Even for President Trump, it was an imagined version of reality, one in which he was not losing but the victim of a wide-ranging conspiracy stretching across the country in multiple cities, counties and states, involving untold numbers of people all somehow collaborating to steal the election in ways he could not actually explain.
Never mind that Trump presented not a shred of evidence during his first public appearance since late on election night or that few senior Republican officeholders endorsed his false claims of far-reaching fraud. A presidency born in a lie about Barack Obama’s birthplace appeared on the edge of ending in a lie about his own faltering bid for re-election.
“If you count the legal votes, I easily win,” Trump said Thursday night in an unusually subdued, 17-minute televised statement from the lectern in the White House briefing room, complaining that Democrats, the news media, pollsters, big technology companies and nonpartisan election workers had all corruptly sought to deny him a second term.
“This is a case where they’re trying to steal an election,” he said. “They’re trying to rig an election, and we can’t let that happen.”
He convinced few people who were not already in his corner. Most of the television networks cut away from the statement on the grounds that what Trump was saying was not true.
On CNN, former Senator Rick Santorum of Pennsylvania, a Republican often put in the position of defending Trump over the years, appeared exasperated as he denounced the President’s loose talk of election thievery as “dangerous” and “shocking” and declared that “counting absentee ballots and counting mail-in ballots is not fraud..”
The New York Post, which published salacious articles on Hunter Biden planted by Trump’s associates before the election, headlined an article: “Downcast Trump Makes Baseless Election Fraud Claims in White House Address.” Even Fox News noted it had seen no “hard evidence” of widespread wrongdoing.
“There is no defence for the President’s comments tonight undermining our Democratic process,” governor Larry Hogan, Republican of Maryland and a critic of the President, wrote on Twitter. “America is counting the votes, and we must respect the results as we always have before. No election or person is more important than our Democracy.”

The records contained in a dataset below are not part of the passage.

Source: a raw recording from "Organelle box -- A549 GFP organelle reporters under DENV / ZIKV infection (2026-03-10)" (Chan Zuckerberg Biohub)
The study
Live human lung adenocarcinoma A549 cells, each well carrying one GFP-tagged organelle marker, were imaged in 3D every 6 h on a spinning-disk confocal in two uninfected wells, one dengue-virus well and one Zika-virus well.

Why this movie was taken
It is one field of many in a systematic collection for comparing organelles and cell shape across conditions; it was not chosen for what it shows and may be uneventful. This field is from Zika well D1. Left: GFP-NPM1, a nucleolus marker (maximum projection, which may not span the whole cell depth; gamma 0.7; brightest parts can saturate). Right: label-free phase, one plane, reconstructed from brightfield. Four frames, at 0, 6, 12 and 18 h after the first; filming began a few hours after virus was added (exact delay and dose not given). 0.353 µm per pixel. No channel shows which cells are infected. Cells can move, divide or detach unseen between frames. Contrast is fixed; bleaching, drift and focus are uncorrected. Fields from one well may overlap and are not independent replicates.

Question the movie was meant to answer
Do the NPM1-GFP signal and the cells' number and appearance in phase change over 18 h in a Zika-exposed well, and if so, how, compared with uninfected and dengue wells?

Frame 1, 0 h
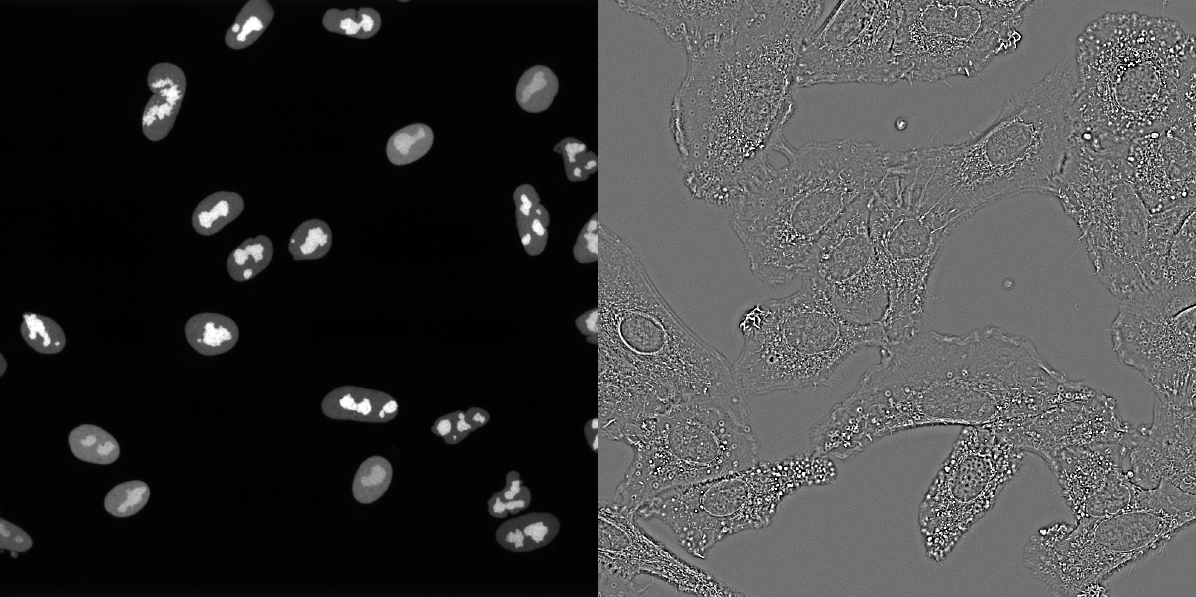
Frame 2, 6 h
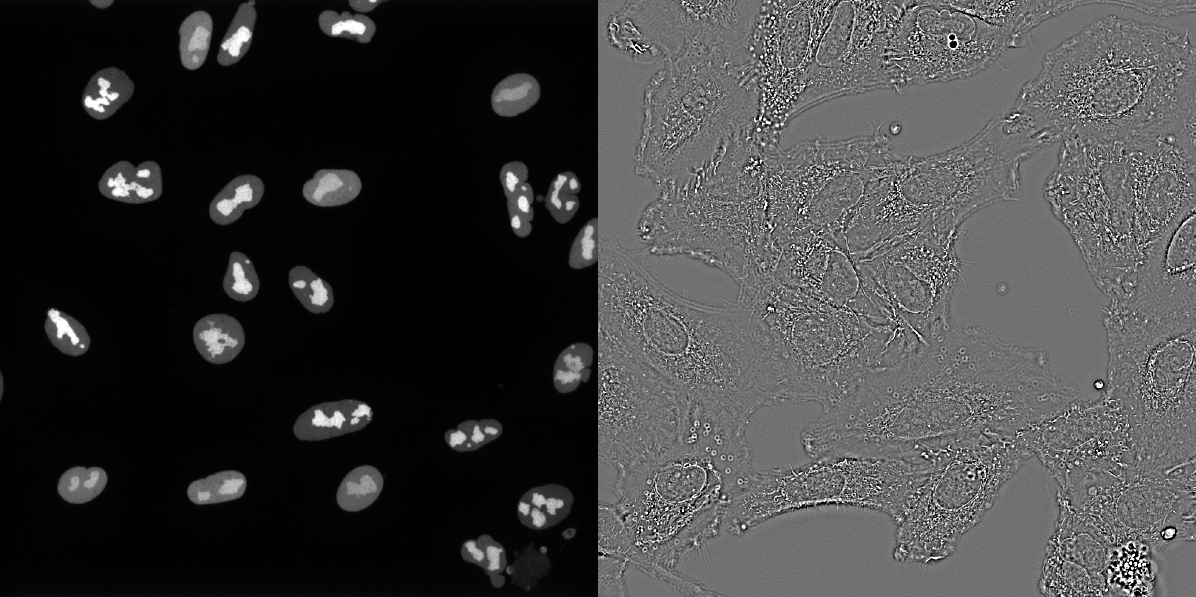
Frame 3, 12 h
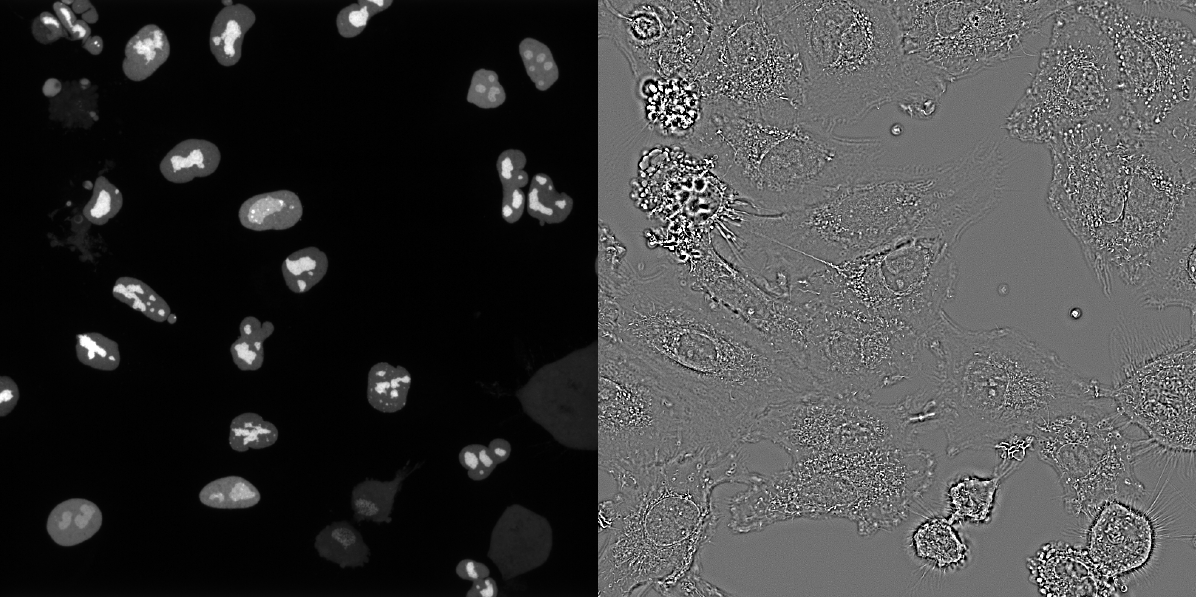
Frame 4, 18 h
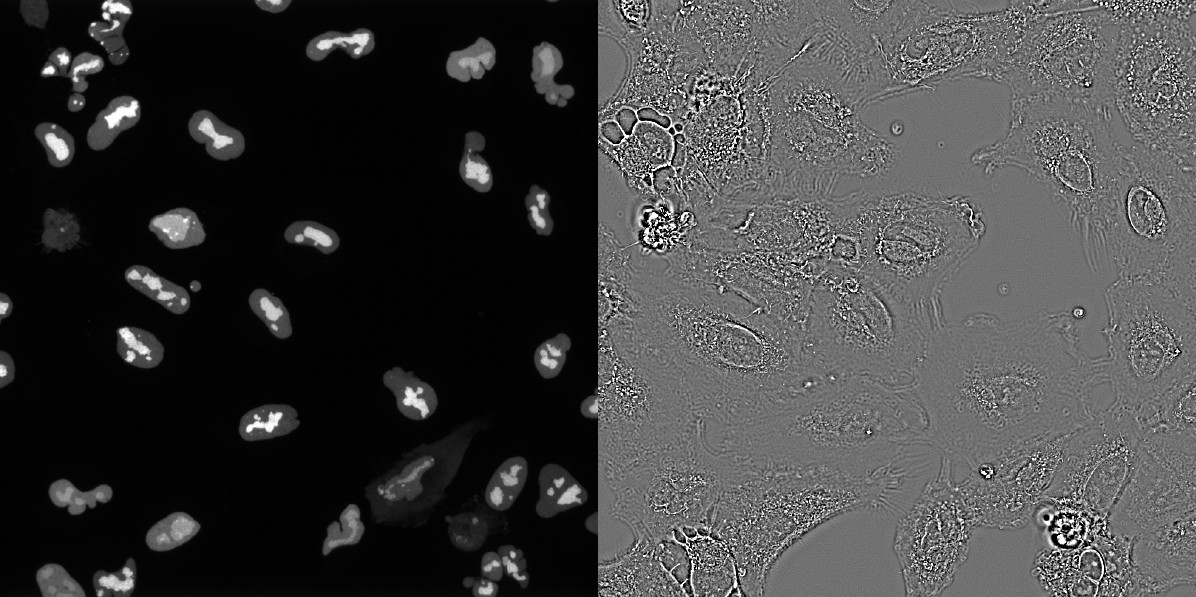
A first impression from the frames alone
Deeply lobed, budded and fragmented nuclei accumulate. Nuclei are mostly smooth or gently bent at 0 h, but many are deeply indented, budded or in linked lobes by 18 h, including in cells that are spread and have condensed nucleoli. The notes' counts put this above the uninfected fields. Viral ER compartments indenting nuclei, missegregation and lamina weakening could each do this. Few fields and one well per virus limit the inference.

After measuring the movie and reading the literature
More lobed nuclei late in one Zika-exposed well
In two fields of one Zika-exposed well, 14 of 34 lung-cancer cell nuclei were clearly notched or lobed 18 hours into filming, against 9 of 52 in three uninfected fields; whether the virus caused this, and how, was not tested.

What cannot be tested comes first: nothing in this record marks infected cells, viral membranes, lamina or DNA, and there is one Zika well. Cause and mechanism are therefore inference.

What is seen is solid in this field. Most nuclei start as smooth ovals, with a few exceptions; by 18 h many are notched, dumbbell-shaped, beaded or budded. Median solidity falls from 0.97 to 0.93 and strongly lobed nuclei rise from 1/17 to 10/24, under two thresholds. True fragmentation is confined to a few cells.

Across fields at 18 h, 14/34 nuclei are lobed in two Zika fields and 9/52 in three uninfected fields (p=0.024, nuclei treated as independent). Several results soften this. Uninfected fields also rise, from 2/73 at 0+6 h to 11/93 at 12+18 h. Zika is nominally higher at the start (5/50 vs 2/73). The main field was chosen for its look, leaving ZIKV10 (6/21 at 12+18 h) as the only independent Zika field. Dengue, at 5/31, is not distinguishable from uninfected.

The maximum projection could merge stacked lobes or clip depth, but all fields share it, and brightness and spacing are similar. Tilt or clipping was not testable.

Division is part of the story. Lobed nuclei appear where mitotic cells stood, in Zika and in uninfected fields. Removing nuclei with residual cytoplasmic NPM1, a rough and unvalidated sign of recent mitosis, leaves 14/48 Zika against 5/82 uninfected at 12+18 h; looser and stricter cuts agree, but 12 h alone does not reach significance at the two stricter cuts. Single lineages point to lasting lobing in Zika, but they are one pair per field and identities are inferred.

Phase offers a hint, no more. In 2 of 11 hand-picked 18 h nuclei the NPM1 body is a crescent beside a grainy mass that completes the oval. A texture test gave 1.32 in Zika, 1.11 in uninfected and 1.33 in dengue, and its size limit excluded those two nuclei, so it neither confirms nor refutes the idea. Perinuclear Zika compartments of 50-300 µm2 are known (PMC10754076), and vesicles cluster on one side of A549 nuclei (PMC13288479), so pressure from such a compartment is plausible: about 35%. Mitotic error, also reported (PMC5303270), is 30%; normal variation and a well or selection effect take 15% each.

What is left as new is a modest count over time, not a mechanism: a new case of a known kind. The deciding test is viral antigen, ER and lamin staining in replicate wells, scoring shape by infection and time since mitosis.

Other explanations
1. Faulty mitosis or post-mitotic nuclear reassembly, about 30%. For: mitotic cells at lower right at 12 h, then a lobed dim nucleus there at 18 h; one ZIKV10 daughter pair lobed at 6, 12 and 18 h (0.88/0.93, 0.93/0.91, 0.88/0.89), whereas one uninfected pair was near-smooth after division; small nuclear pieces. Against: one pair on each side; another uninfected pair was lobed after mitosis (un2_0, 0.90/0.89 at 18 h); some nuclei seem to deform in interphase. NPM1 cannot show spindles or lagging chromosomes.

2. Ordinary A549 early-G1 variation, about 15%. For: uninfected lobed nuclei exist and rise with time; lobed nuclei are smaller in both groups. Test: residual cytoplasmic GFP as a rough, unvalidated early-G1 sign. At 12+18 h the excess stayed under every cut: ring<12, 18/54 vs 7/89 (p=0.0002); <10, 14/48 vs 5/82 (p=0.0006); <9, 10/41 vs 5/77 (p=0.008). At 12 h alone it was not significant for <10 (3/22 vs 1/38) or <9 (3/21 vs 1/34).

3. Well, field-selection or stress difference not due to virus, about 15%. For: one Zika well, main field selected for the look, dead cells nearby, slightly more lobing already at 0+6 h. Against: ZIKV10 points the same way. Needs a replicate Zika well; cannot be run here.

4. Lamina weakening or other, about 5%: untestable here.

5. Touching nuclei: real in a few objects; the excess persisted after removing them.

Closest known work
Nearest opened: PMC10754076 (passages read), live imaging of ZIKV ER clusters merging into perinuclear compartments of 50-300 µm2. Same proposed structure; the passages returned do not measure nuclear shape. Left as new: only a count of lobed nuclei over time in a Zika-exposed well, without proof of infection.
PMC5915449 (passages read): ZIKV perinuclear factories from 12 h, DENV-2 more evenly spread, nuclear fragmentation at about 72 h; fixed Vero cells. 
PMC13517270 (passages read): ZIKV compartment beside the nucleus, toroidal shape strain-dependent. 
PMC13288479 (abstract and keyword passages): replication vesicles cluster on one side of the nucleus in A549. 
PMC8699624 (opened; no nuclear-shape match): toroidal viroplasm. 
PMC10766649 (passages read): SUN2 and replication organelles, A549 included; no nuclear-shape passage. 
PMC5303270 (passages read): extra centriolar foci in ZIKV- and DENV-infected HeLa, multipolar spindles with ZIKV; supports the mitotic rival. 
PMC5180086, PMC9093132 (abstract openings only): ZIKV mitotic abnormalities in neural progenitors. 
PMC9640912 (passages read): live DENV ER reporter, different readout.

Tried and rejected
A plain threshold merged touching nuclei and picked mitotic chromosomes; replaced, with touching pairs flagged. One script crashed. Size alone cannot explain the excess fully, but lobed nuclei are smaller in both groups. The early-G1 filter did not remove the excess at 12+18 h; under the strictest cut main alone was only 5/26. The phase-texture test did not separate Zika from dengue and missed the two clearest crescents. My earlier wording that dengue lies between, and that uninfected fields change little, was too strong and is withdrawn.

Former governor Chris Christie, Republican of New Jersey and a longtime ally of Trump’s, likewise disputed the President. “I talk tonight now not as a former governor but as a former US attorney — there’s just no basis to make that argument tonight,” he said on ABC News. “There just isn’t.”
With his presidency on the line, Trump’s lonely appearance in the briefing room with no allies joining him and only staff members and reporters in attendance underscored how isolated he has become just two days after Election Day.
With vote counts in key states turning grimmer even as he spoke, Trump was poised to end this term in office the way he began his presidential campaign in 2015 — defended most vocally by family members and a few loyalists while Republican leaders held him at arm’s length rather than embrace outlandish claims.
With Republican members of Congress largely staying silent or issuing anodyne comments about the importance of transparent vote counting, Trump was left to dispatch his two adult sons to hold news conferences in Pennsylvania and Georgia to protest aspects of the vote count.
They were accompanied by allies like Rudolph W. Giuliani, his personal lawyer, and Corey Lewandowski, his first campaign manager from 2016. The same scene played out in Nevada, where a Trump ally, Richard Grenell, made claims about voting fraud that news outlets debunked a short time later.
Members of Trump’s inner circle sounded almost desperate as they sought to threaten other Republicans into backing Trump.